▶ _TASK DESCRIPTION_:
Your answer must restate each entry below word for word, with no pictures in it.

▶ _DATA EXTRACTS_:
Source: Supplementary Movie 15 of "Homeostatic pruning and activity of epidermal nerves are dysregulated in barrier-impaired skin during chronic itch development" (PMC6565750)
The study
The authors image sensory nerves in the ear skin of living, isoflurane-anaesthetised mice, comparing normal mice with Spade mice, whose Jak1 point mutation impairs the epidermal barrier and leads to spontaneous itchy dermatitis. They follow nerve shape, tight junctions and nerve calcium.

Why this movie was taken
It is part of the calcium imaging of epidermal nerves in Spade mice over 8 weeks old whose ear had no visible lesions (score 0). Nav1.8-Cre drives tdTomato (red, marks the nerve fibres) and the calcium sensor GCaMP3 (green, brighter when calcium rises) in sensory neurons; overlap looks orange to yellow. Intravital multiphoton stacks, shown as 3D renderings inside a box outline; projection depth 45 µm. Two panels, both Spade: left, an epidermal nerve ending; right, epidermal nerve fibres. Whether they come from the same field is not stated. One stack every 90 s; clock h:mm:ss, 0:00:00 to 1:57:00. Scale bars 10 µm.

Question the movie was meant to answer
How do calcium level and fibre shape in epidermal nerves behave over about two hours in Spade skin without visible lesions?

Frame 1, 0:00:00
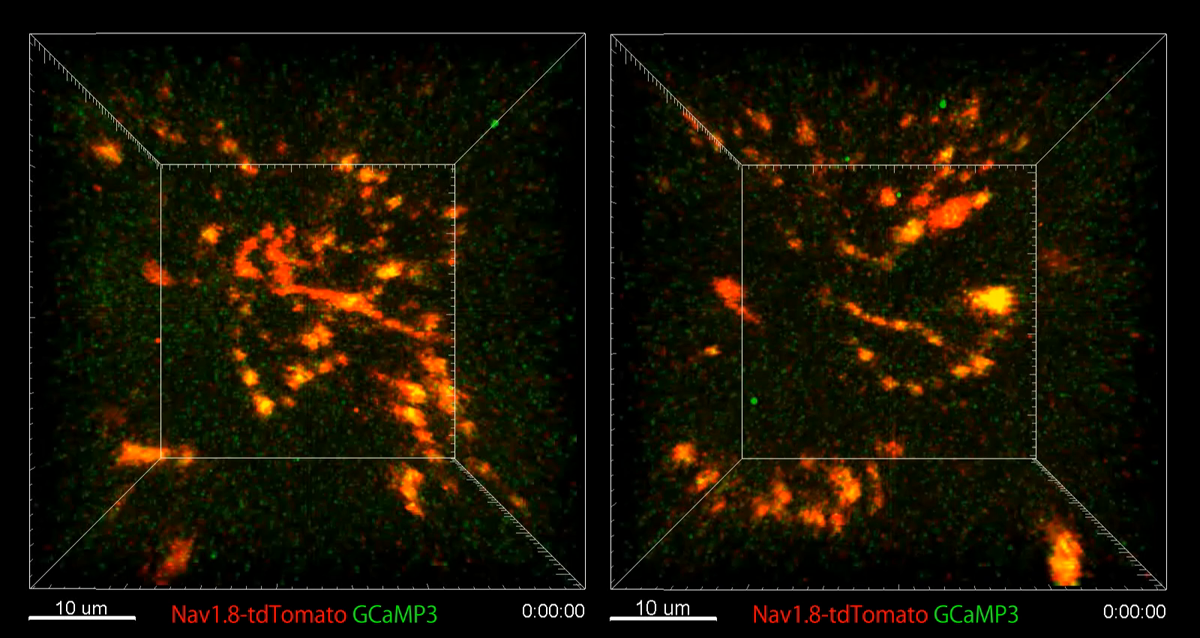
The parts filmed here are the outermost branches of Nav1.8 sensory neurons, mostly nociceptors and itch-sensing C fibres. Their cell bodies lie in distant ganglia, while their bare endings thread between unlabelled keratinocytes. Normally the tight junctions of the granular layer seal the tissue above them, and in other work endings are pruned as keratinocytes move outward, keeping them below that seal. A stimulus that opens TRP or other channels depolarises the ending, and Nav1.8 helps sustain firing. Calcium then enters through those channels and voltage-gated ones, brightening GCaMP3, while tdTomato reports fibre shape regardless of activity. In Spade skin, overactive JAK1 signalling makes the barrier leaky before lesions show (PMC9932461), so the movie asks whether endings are already firing or remodelling.

At the start, one ending runs as a continuous process to a hooked, branched tip dominated by tdTomato, suggesting relatively low calcium there. Other fibres, in both panels, appear as strings of beads. They could be varicosities on links too thin to resolve, fragments of broken fibres, or fibres rising through the epidermis and seen end-on. Several beads and one compact swelling among the fibres carry much more GCaMP3 relative to tdTomato, so calcium may be raised locally. A single time point cannot separate a transient from steady elevation or uneven sensor content.

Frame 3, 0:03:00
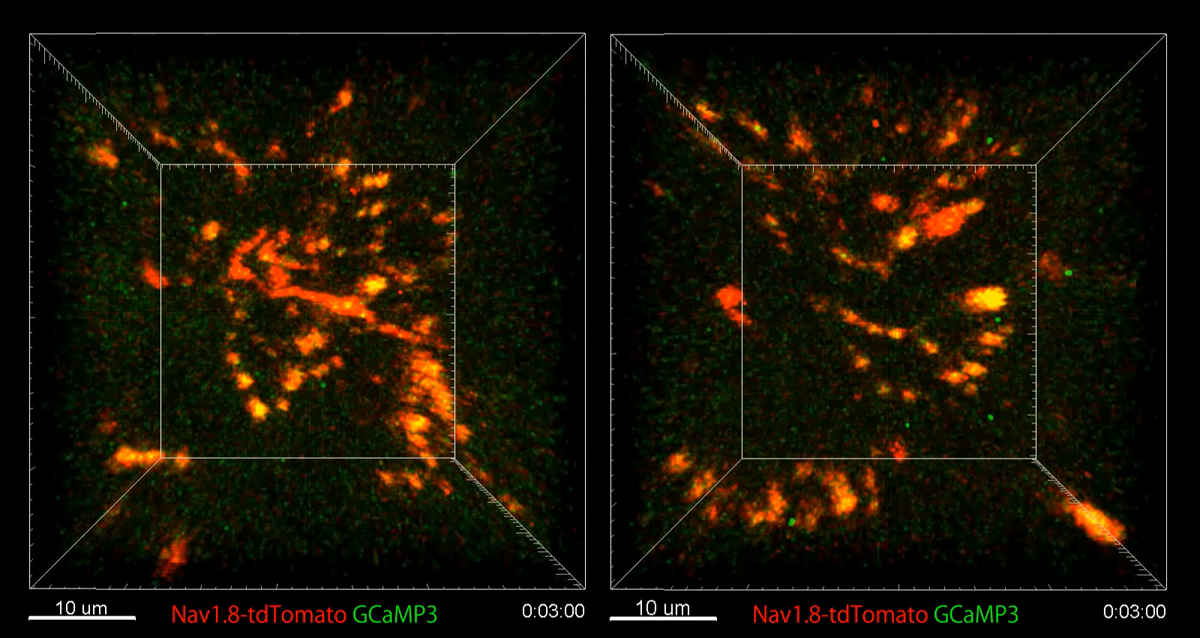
Calcium holds a stable pattern over these three minutes. The compact swelling among the beaded fibres stays the most GCaMP3-rich structure in all three stacks, while the hooked ending stays dominated by tdTomato. GCaMP3 signals from single bursts usually fade within seconds, so an isolated transient is an unlikely explanation for the swelling. It may hold raised calcium, fire repeatedly, or simply contain more sensor, and sampling every 90 s would miss brief events between stacks.

The fibres mostly keep their course, and the bead chains remain recognisable. The ending's hook holds its form until 0:01:30, then looks more angular with straighter arms by 0:03:00. Actin-driven remodelling could bend a fine tip this quickly, but neighbouring beads shift or smear in the same stack, so slight tissue movement during slice-by-slice scanning may explain it. The large profile at the margin of the other panel, which looks reoriented by 0:01:30, is equally ambiguous. Neither is clear growth or retraction.

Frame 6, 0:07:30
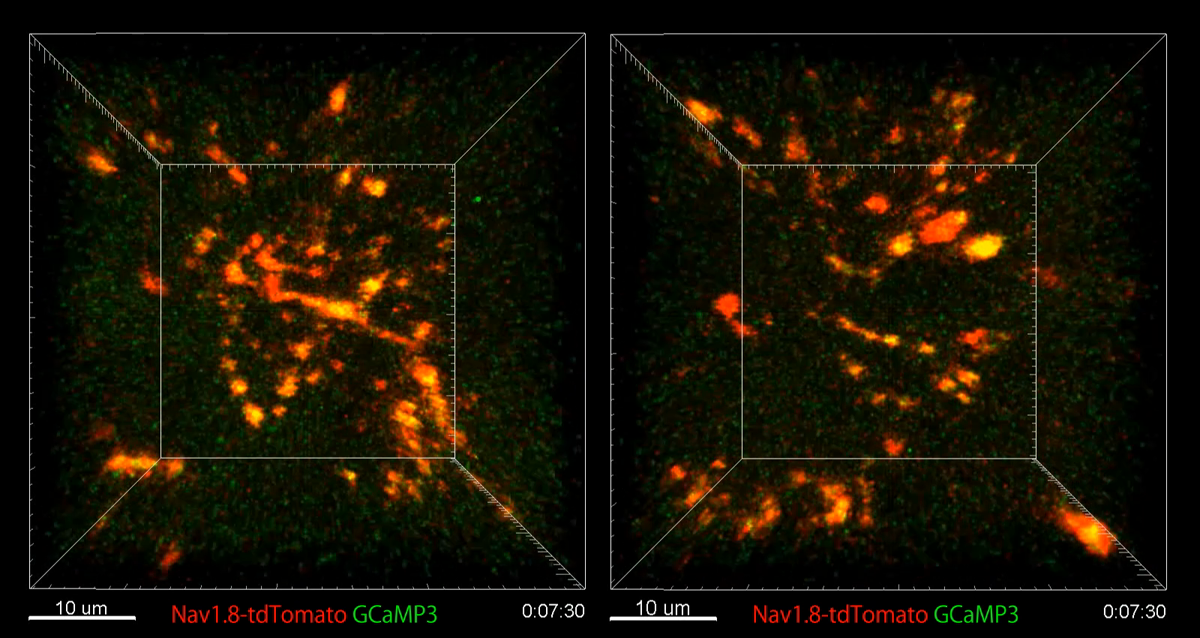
The GCaMP3-rich swelling is mobile. Between 0:03:00 and 0:07:30 it travels roughly 4–5 µm in projection toward the large tdTomato-rich profile, mostly before 0:06:00, then slows beside it. Nearby bead chains largely hold their places, so tissue drift cannot explain this. The earlier reading of a swelling among the fibres now looks too static: it could be the moving tip of an ending, or a nerve fragment carried by an unlabelled immune cell. About 1–2 µm/min would suit either, and no connecting process is visible. Its GCaMP3 signal stays strong throughout, consistent with sustained high calcium, though sensor content or autofluorescence could contribute.

The ending has its first recorded calcium rise at 0:07:30: GCaMP3 climbs about 20–30% relative to tdTomato along the whole visible shaft, most brightly mid-shaft and only slightly in the hook. The neighbouring bead chains do not brighten, so this belongs to the ending, probably calcium entry during firing. The hook also looks more beaded in that stack; this may be early remodelling or fragmentation, but one stack cannot establish it.

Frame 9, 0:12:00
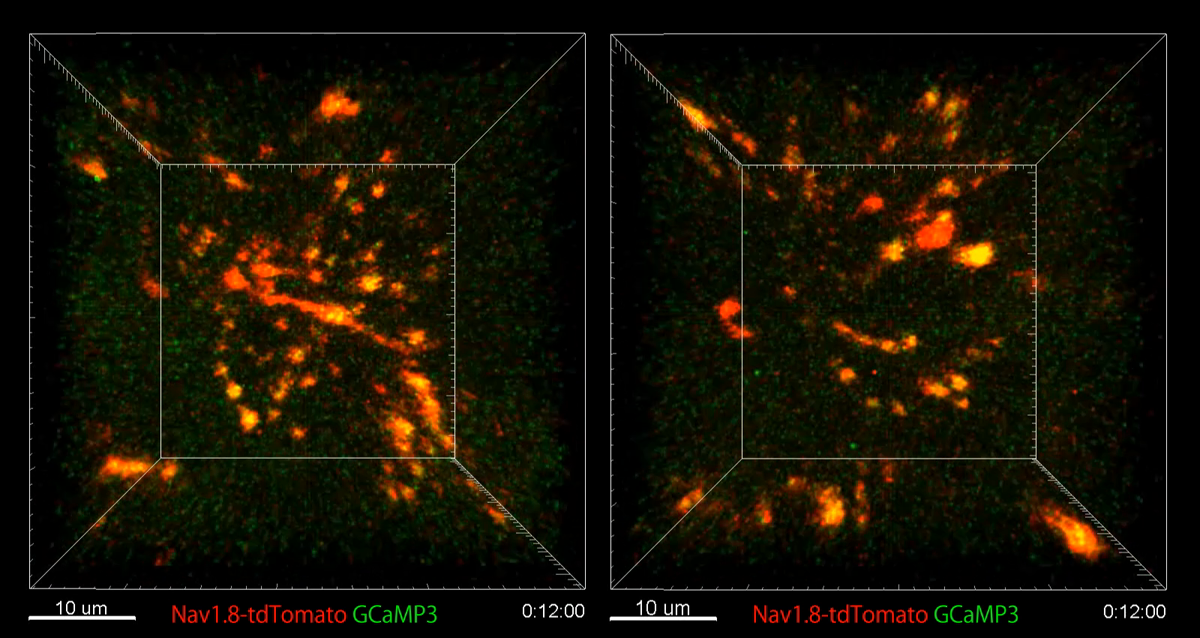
Individual beads are rearranging while most of the network holds. Among the beaded fibres, a tdTomato-rich bead travels about 5 µm in projection between 0:07:30 and 0:10:30, then lies against a cluster of nearly stationary beads. A separate bead closes the gap to a short fibre by 0:09:00 and stays there. Probable causes include transport of a varicosity along a thin process too dim to see, or retraction or displacement of a nerve fragment; no growth cone or carrier cell is visible.

The GCaMP3-rich swelling is now nearly parked beside the large profile yet still strong, so its signal does not depend on movement. A short curved fibre nearby fades by 0:12:00 in both markers, suggesting thinning, breakage or movement out of view rather than falling calcium.

The hooked ending keeps its shaft, where the calcium rise has ended by 0:09:00, within one stack interval, leaving only a small GCaMP3-rich spot. Its hook looks continuous again at 0:09:00, weakening my fragmentation reading, though its tip is more bulbous by 0:12:00.

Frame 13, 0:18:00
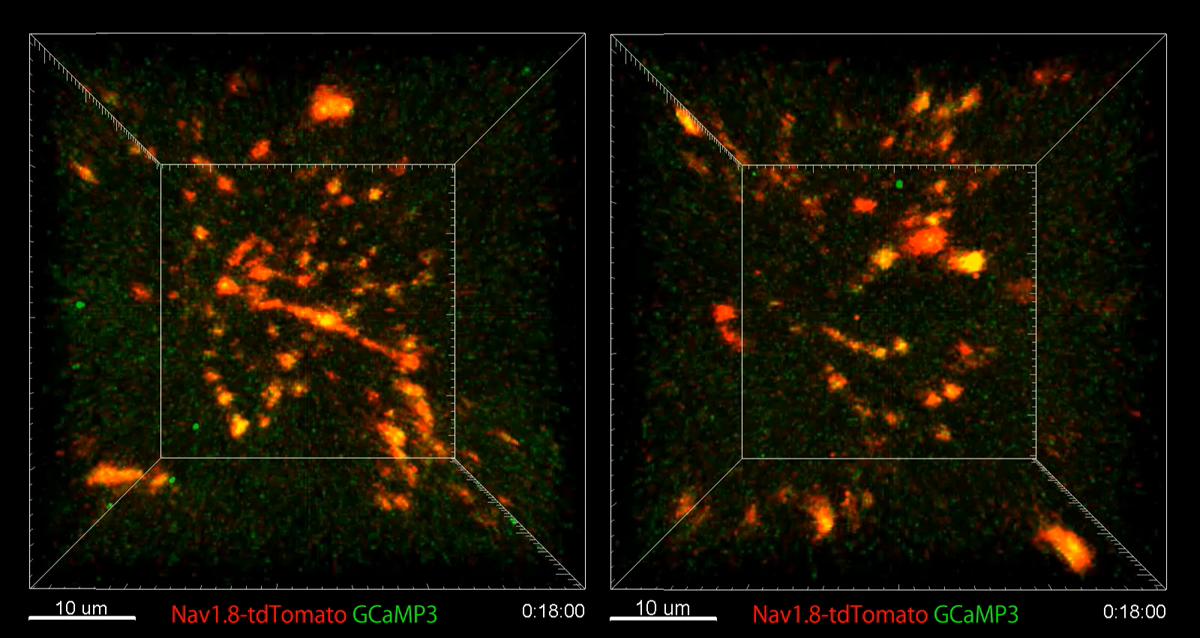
The ending has a calcium rise that starts at its tip, while small parts of the fibre network move back and forth. At 0:13:30 GCaMP3 climbs about 30% relative to tdTomato in the hook alone; by 0:15:00 the shaft has joined along its whole visible length, and by 0:16:30 both are low again. The bead chains stay unchanged, so this fits channel opening or firing that began near the tip, although 90 s steps cannot time the spread.

The GCaMP3-rich swelling was only pausing, not parked as I suggested: it moves about 2.5 µm away from the large tdTomato-rich profile by 0:13:30, then returns most of the way by 0:18:00 while that profile barely shifts. It stays GCaMP3-rich throughout, so its signal does not track its direction. A tdTomato-rich bead, probably the earlier arrival, rests in the bead cluster until 0:15:00, then lies about 3–4 µm away by 0:16:30. Such reversals argue against steady one-way retraction; bidirectional transport, a probing tip or carriage by an unlabelled cell remain possible.

The ending's bulbous tip resolves into short, separated arms by 0:18:00, possibly local remodelling.

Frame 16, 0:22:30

▶ _YOUR SOLUTION_:
Source: Supplementary Movie 15 of "Homeostatic pruning and activity of epidermal nerves are dysregulated in barrier-impaired skin during chronic itch development" (PMC6565750)
The study
The authors image sensory nerves in the ear skin of living, isoflurane-anaesthetised mice, comparing normal mice with Spade mice, whose Jak1 point mutation impairs the epidermal barrier and leads to spontaneous itchy dermatitis. They follow nerve shape, tight junctions and nerve calcium.

Why this movie was taken
It is part of the calcium imaging of epidermal nerves in Spade mice over 8 weeks old whose ear had no visible lesions (score 0). Nav1.8-Cre drives tdTomato (red, marks the nerve fibres) and the calcium sensor GCaMP3 (green, brighter when calcium rises) in sensory neurons; overlap looks orange to yellow. Intravital multiphoton stacks, shown as 3D renderings inside a box outline; projection depth 45 µm. Two panels, both Spade: left, an epidermal nerve ending; right, epidermal nerve fibres. Whether they come from the same field is not stated. One stack every 90 s; clock h:mm:ss, 0:00:00 to 1:57:00. Scale bars 10 µm.

Question the movie was meant to answer
How do calcium level and fibre shape in epidermal nerves behave over about two hours in Spade skin without visible lesions?

Frame 1, 0:00:00
The parts filmed here are the outermost branches of Nav1.8 sensory neurons, mostly nociceptors and itch-sensing C fibres. Their cell bodies lie in distant ganglia, while their bare endings thread between unlabelled keratinocytes. Normally the tight junctions of the granular layer seal the tissue above them, and in other work endings are pruned as keratinocytes move outward, keeping them below that seal. A stimulus that opens TRP or other channels depolarises the ending, and Nav1.8 helps sustain firing. Calcium then enters through those channels and voltage-gated ones, brightening GCaMP3, while tdTomato reports fibre shape regardless of activity. In Spade skin, overactive JAK1 signalling makes the barrier leaky before lesions show (PMC9932461), so the movie asks whether endings are already firing or remodelling.

At the start, one ending runs as a continuous process to a hooked, branched tip dominated by tdTomato, suggesting relatively low calcium there. Other fibres, in both panels, appear as strings of beads. They could be varicosities on links too thin to resolve, fragments of broken fibres, or fibres rising through the epidermis and seen end-on. Several beads and one compact swelling among the fibres carry much more GCaMP3 relative to tdTomato, so calcium may be raised locally. A single time point cannot separate a transient from steady elevation or uneven sensor content.

Frame 3, 0:03:00
Calcium holds a stable pattern over these three minutes. The compact swelling among the beaded fibres stays the most GCaMP3-rich structure in all three stacks, while the hooked ending stays dominated by tdTomato. GCaMP3 signals from single bursts usually fade within seconds, so an isolated transient is an unlikely explanation for the swelling. It may hold raised calcium, fire repeatedly, or simply contain more sensor, and sampling every 90 s would miss brief events between stacks.

The fibres mostly keep their course, and the bead chains remain recognisable. The ending's hook holds its form until 0:01:30, then looks more angular with straighter arms by 0:03:00. Actin-driven remodelling could bend a fine tip this quickly, but neighbouring beads shift or smear in the same stack, so slight tissue movement during slice-by-slice scanning may explain it. The large profile at the margin of the other panel, which looks reoriented by 0:01:30, is equally ambiguous. Neither is clear growth or retraction.

Frame 6, 0:07:30
The GCaMP3-rich swelling is mobile. Between 0:03:00 and 0:07:30 it travels roughly 4–5 µm in projection toward the large tdTomato-rich profile, mostly before 0:06:00, then slows beside it. Nearby bead chains largely hold their places, so tissue drift cannot explain this. The earlier reading of a swelling among the fibres now looks too static: it could be the moving tip of an ending, or a nerve fragment carried by an unlabelled immune cell. About 1–2 µm/min would suit either, and no connecting process is visible. Its GCaMP3 signal stays strong throughout, consistent with sustained high calcium, though sensor content or autofluorescence could contribute.

The ending has its first recorded calcium rise at 0:07:30: GCaMP3 climbs about 20–30% relative to tdTomato along the whole visible shaft, most brightly mid-shaft and only slightly in the hook. The neighbouring bead chains do not brighten, so this belongs to the ending, probably calcium entry during firing. The hook also looks more beaded in that stack; this may be early remodelling or fragmentation, but one stack cannot establish it.

Frame 9, 0:12:00
Individual beads are rearranging while most of the network holds. Among the beaded fibres, a tdTomato-rich bead travels about 5 µm in projection between 0:07:30 and 0:10:30, then lies against a cluster of nearly stationary beads. A separate bead closes the gap to a short fibre by 0:09:00 and stays there. Probable causes include transport of a varicosity along a thin process too dim to see, or retraction or displacement of a nerve fragment; no growth cone or carrier cell is visible.

The GCaMP3-rich swelling is now nearly parked beside the large profile yet still strong, so its signal does not depend on movement. A short curved fibre nearby fades by 0:12:00 in both markers, suggesting thinning, breakage or movement out of view rather than falling calcium.

The hooked ending keeps its shaft, where the calcium rise has ended by 0:09:00, within one stack interval, leaving only a small GCaMP3-rich spot. Its hook looks continuous again at 0:09:00, weakening my fragmentation reading, though its tip is more bulbous by 0:12:00.

Frame 13, 0:18:00
The ending has a calcium rise that starts at its tip, while small parts of the fibre network move back and forth. At 0:13:30 GCaMP3 climbs about 30% relative to tdTomato in the hook alone; by 0:15:00 the shaft has joined along its whole visible length, and by 0:16:30 both are low again. The bead chains stay unchanged, so this fits channel opening or firing that began near the tip, although 90 s steps cannot time the spread.

The GCaMP3-rich swelling was only pausing, not parked as I suggested: it moves about 2.5 µm away from the large tdTomato-rich profile by 0:13:30, then returns most of the way by 0:18:00 while that profile barely shifts. It stays GCaMP3-rich throughout, so its signal does not track its direction. A tdTomato-rich bead, probably the earlier arrival, rests in the bead cluster until 0:15:00, then lies about 3–4 µm away by 0:16:30. Such reversals argue against steady one-way retraction; bidirectional transport, a probing tip or carriage by an unlabelled cell remain possible.

The ending's bulbous tip resolves into short, separated arms by 0:18:00, possibly local remodelling.

Frame 16, 0:22:30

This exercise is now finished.